=== Begin Enclosure ===
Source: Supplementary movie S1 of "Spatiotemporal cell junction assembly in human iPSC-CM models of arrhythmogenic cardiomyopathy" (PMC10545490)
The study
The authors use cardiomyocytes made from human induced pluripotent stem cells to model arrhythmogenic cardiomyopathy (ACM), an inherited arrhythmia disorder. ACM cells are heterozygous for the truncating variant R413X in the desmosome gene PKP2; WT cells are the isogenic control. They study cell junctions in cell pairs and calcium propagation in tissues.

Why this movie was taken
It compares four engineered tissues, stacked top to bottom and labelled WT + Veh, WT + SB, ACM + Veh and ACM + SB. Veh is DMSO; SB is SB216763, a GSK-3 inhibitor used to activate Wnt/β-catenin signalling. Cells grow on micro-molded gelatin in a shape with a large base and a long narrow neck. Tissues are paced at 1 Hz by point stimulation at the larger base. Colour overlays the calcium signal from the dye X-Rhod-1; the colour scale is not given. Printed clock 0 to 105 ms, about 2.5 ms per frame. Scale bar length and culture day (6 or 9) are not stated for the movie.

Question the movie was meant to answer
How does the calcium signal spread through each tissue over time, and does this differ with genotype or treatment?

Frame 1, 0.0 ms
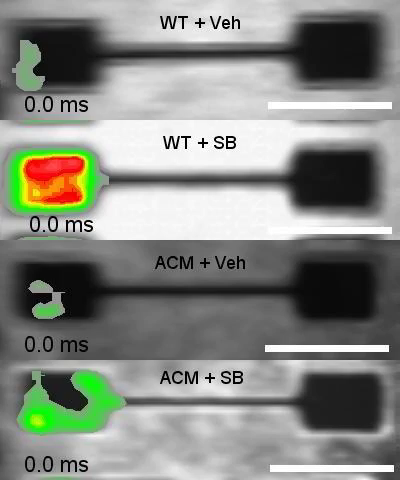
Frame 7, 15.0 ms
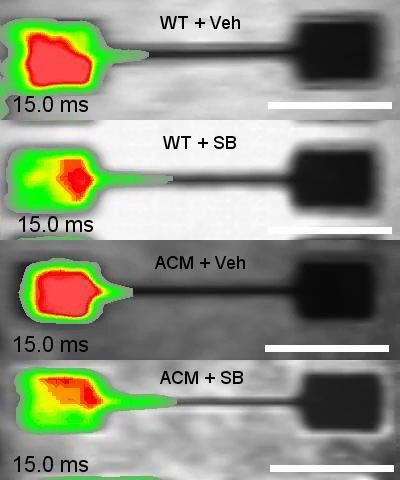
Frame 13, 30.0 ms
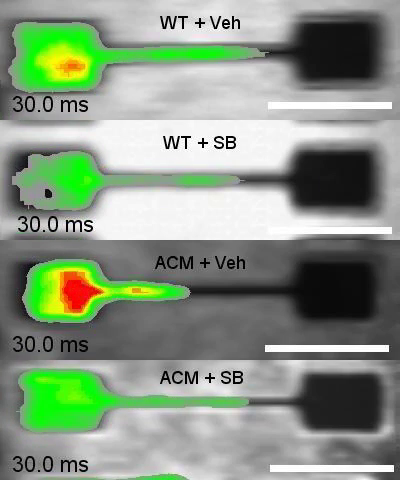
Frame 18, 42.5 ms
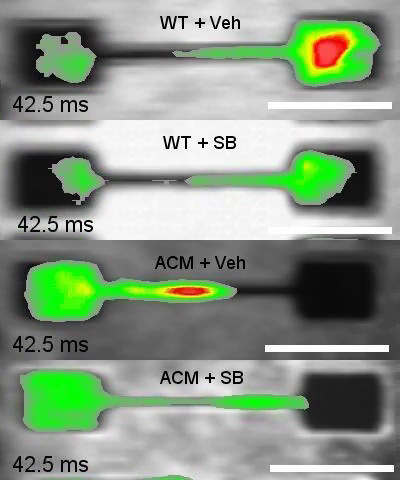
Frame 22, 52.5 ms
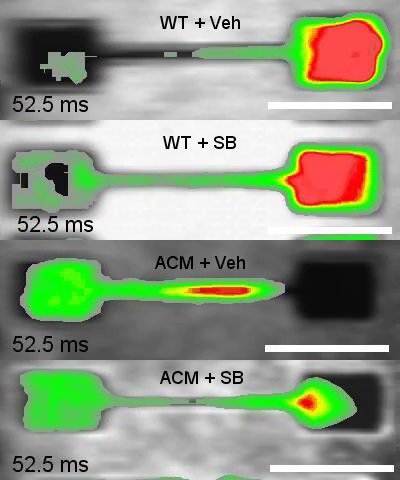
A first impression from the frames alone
SB brings both genotypes to nearly the same intermediate conduction time, slowing WT as well as speeding ACM. Seen: the interval from strongest base signal to strongest pad signal does not depend on where the clock starts. It is about 35 ms in WT + Veh (near 15-17.5 to 50-52.5 ms), 52 ms in WT + SB (near 2.5 to 55), 52 ms in ACM + SB (near 17.5 to 70) and 67 ms in ACM + Veh (near 20 to 87.5). Neck fronts compared over one whole ripple cycle agree: both SB tissues run at roughly 55-60% of the WT + Veh pace and ACM + Veh at a little over 40%. The vehicle genotype gap almost disappears under SB because both sides move. Inference: SB may set a common state of excitability or coupling rather than simply repair the PKP2 defect. GSK-3 inhibition could help junction assembly while lowering sodium current; other work links Wnt/β-catenin activation to reduced Nav1.5 expression. Differences in tissue quality, neck thickness or batch with one tissue per condition could produce the same pattern.

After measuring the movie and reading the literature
Drug rescues mutant conduction; normal-tissue slowing not established
One drug-treated normal tissue in this single-beat movie really was slower than one untreated tissue, but the authors' plot of about nine tissues per group shows that the drug speeds mutant tissue at day 9 without significantly slowing normal tissue.

The question is whether the GSK-3 inhibitor SB216763 brings normal and PKP2-mutant heart tissue to one intermediate conduction time, slowing one and speeding the other.

What could not be tested comes first: there is no second movie, no raw trace, and no current measurement. The movie holds one beat of one tissue per condition, so it cannot show cause.

The reader's ranking is there. From strongest base to strongest pad signal the intervals are 34 ms in untreated WT, 50 in WT+SB, 46 in ACM+SB and 67 in untreated ACM. The coincidence of the two SB tissues is fragile, because the WT+SB base is already lit at clock zero and ACM+SB lights broadly; midpoints give 45 and 56 ms. In the neck, fronts run at 8.3, 5.5, 4.25 and 3.8 px/ms, and the four do not overlap over 21 detection settings. WT+SB is slower than WT+Veh, but the SB necks differ and ACM+SB lies nearer untreated ACM. A 17 ms ripple crosses the tissues. At its estimated size, 6-14% of the neck signal, it rarely if ever turns one common speed into the observed ratio, so this WT+SB tissue probably was slower.

Replicates answer the wider question. Figure 7D plots about nine tissues per group, timed from upstrokes averaged over ten seconds. At day 9 WT is 21.4 cm/s and WT+SB 19.5; the authors report no significant SB effect on WT on either day. ACM rises from 10.7 to 18.1, with 6 of 9 treated tissues above the fastest untreated one (by eye). The WT interval, -7.1 to +3.3 cm/s, excludes the proposed 40-45% slowing. Day 9 convergence is thus towards the normal level.

Several results go the other way. A WT pair as far apart as the movie's is expected in only about one in five draws, 11% if SB did nothing. The WT mean falls on both days; on day 6 both genotypes move inward, not significantly. SB lowers F-actin order, PKP2 protein and membrane plakoglobin in WT cells, though the authors saw no harm in tissues. GSK-3 inhibition lowers sodium current in healthy iPSC cardiomyocytes, whereas SB restores it in ACM models. A modest WT slowing stays open.

Seen: the movie ranking, one slow WT+SB tissue, and published replicates. Inferred: that tissue spread explains it. Interest is low because the source paper already tests the comparison.

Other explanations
1. Real modest WT slowing by SB, hidden by spread (about 15%). For: same direction on both days; in WT, SB lowered F-actin order in cell pairs (0.98 to 0.86, day 9), PKP2 protein (to about 0.7) and membrane plakoglobin, and the Discussion says it mislocalised gap junctions in WT pairs; GSK-3 inhibition lowers sodium current in healthy iPSC-CMs. Against: 0 of 2 days significant; membrane CX43 not lowered in WT+SB; authors saw no deleterious effect in tissues.
2. SB sets one common intermediate conduction state (about 4%). For: SB means close at day 9 (p=0.54); day 6 pattern above; cell-pair Z-disc presence also converges (0.25 and 0.26 at day 9, WT change not starred). Against: at day 9 the shared level is near control, not midway; movie necks and Fig 7C separate the two SB tissues; closeness does not prove equality.
3. Ripple or display artefact as the main cause of the WT difference (about 5%, may overlap the best explanation). For: visible ripple, base truncated at clock 0, WT+Veh estimate threshold-dependent. Against: common-speed simulation at the estimated ripple. The peak-interval coincidence of the SB tissues, by contrast, is fragile for these reasons.

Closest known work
Nearest: PMC10545490 (source; opened): same tissues and comparison in replicates. Left as new from the movie: nothing beyond one slow WT+SB tissue.
PMC10209518 (opened): CHIR-99021 lowers SCN5A, Nav1.5 and sodium current in healthy iPSC-CMs, and cites Li et al. 2022 for Nav1.5 fall in healthy human heart slices with SB216763. Same proposed mechanism; no PKP2 tissue or calcium-wave comparison.
PMC9626903 (Li et al. 2022; tried, unavailable): known only through citations.
PMC11885336 (review, opened): says Wnt activation lowers Nav1.5, Cx43 and conduction velocity in experimental models, while SB216763 restores Nav1.5/sodium current and Cx43 in ACM models, and conduction velocity in rat ACM cells. Opposite effects in different starting states are already described.
PMC11784517 (not opened; abstract): GSK-3 inhibition with insulin inhibits hiPSC-CM maturation.

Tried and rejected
Peak interval as conduction time: rejected, SB bases have broad or truncated peaks. First front tracking failed in ACM+SB (wrong neck row); redone. Ripple as sole cause of WT+SB slowness: proposed in my first draft, then made unlikely by the common-speed simulation. "Such a gap arises readily by sampling": narrowed to about one pair in five. Raw calcium recovery: impossible from a clipped overlay; the short active band suggests an upstroke-like signal (inference). Absolute cm/s: scale bar length unstated. Searches of the literature gave little directly relevant.
=== End Enclosure ===
→ **What the exercise asks**
Copy the entries above exactly, but only from the line holding "It compares four" through the line holding "Question the movie was meant to answer", both included.

→ **Response to this exercise**
It compares four engineered tissues, stacked top to bottom and labelled WT + Veh, WT + SB, ACM + Veh and ACM + SB. Veh is DMSO; SB is SB216763, a GSK-3 inhibitor used to activate Wnt/β-catenin signalling. Cells grow on micro-molded gelatin in a shape with a large base and a long narrow neck. Tissues are paced at 1 Hz by point stimulation at the larger base. Colour overlays the calcium signal from the dye X-Rhod-1; the colour scale is not given. Printed clock 0 to 105 ms, about 2.5 ms per frame. Scale bar length and culture day (6 or 9) are not stated for the movie.

Question the movie was meant to answer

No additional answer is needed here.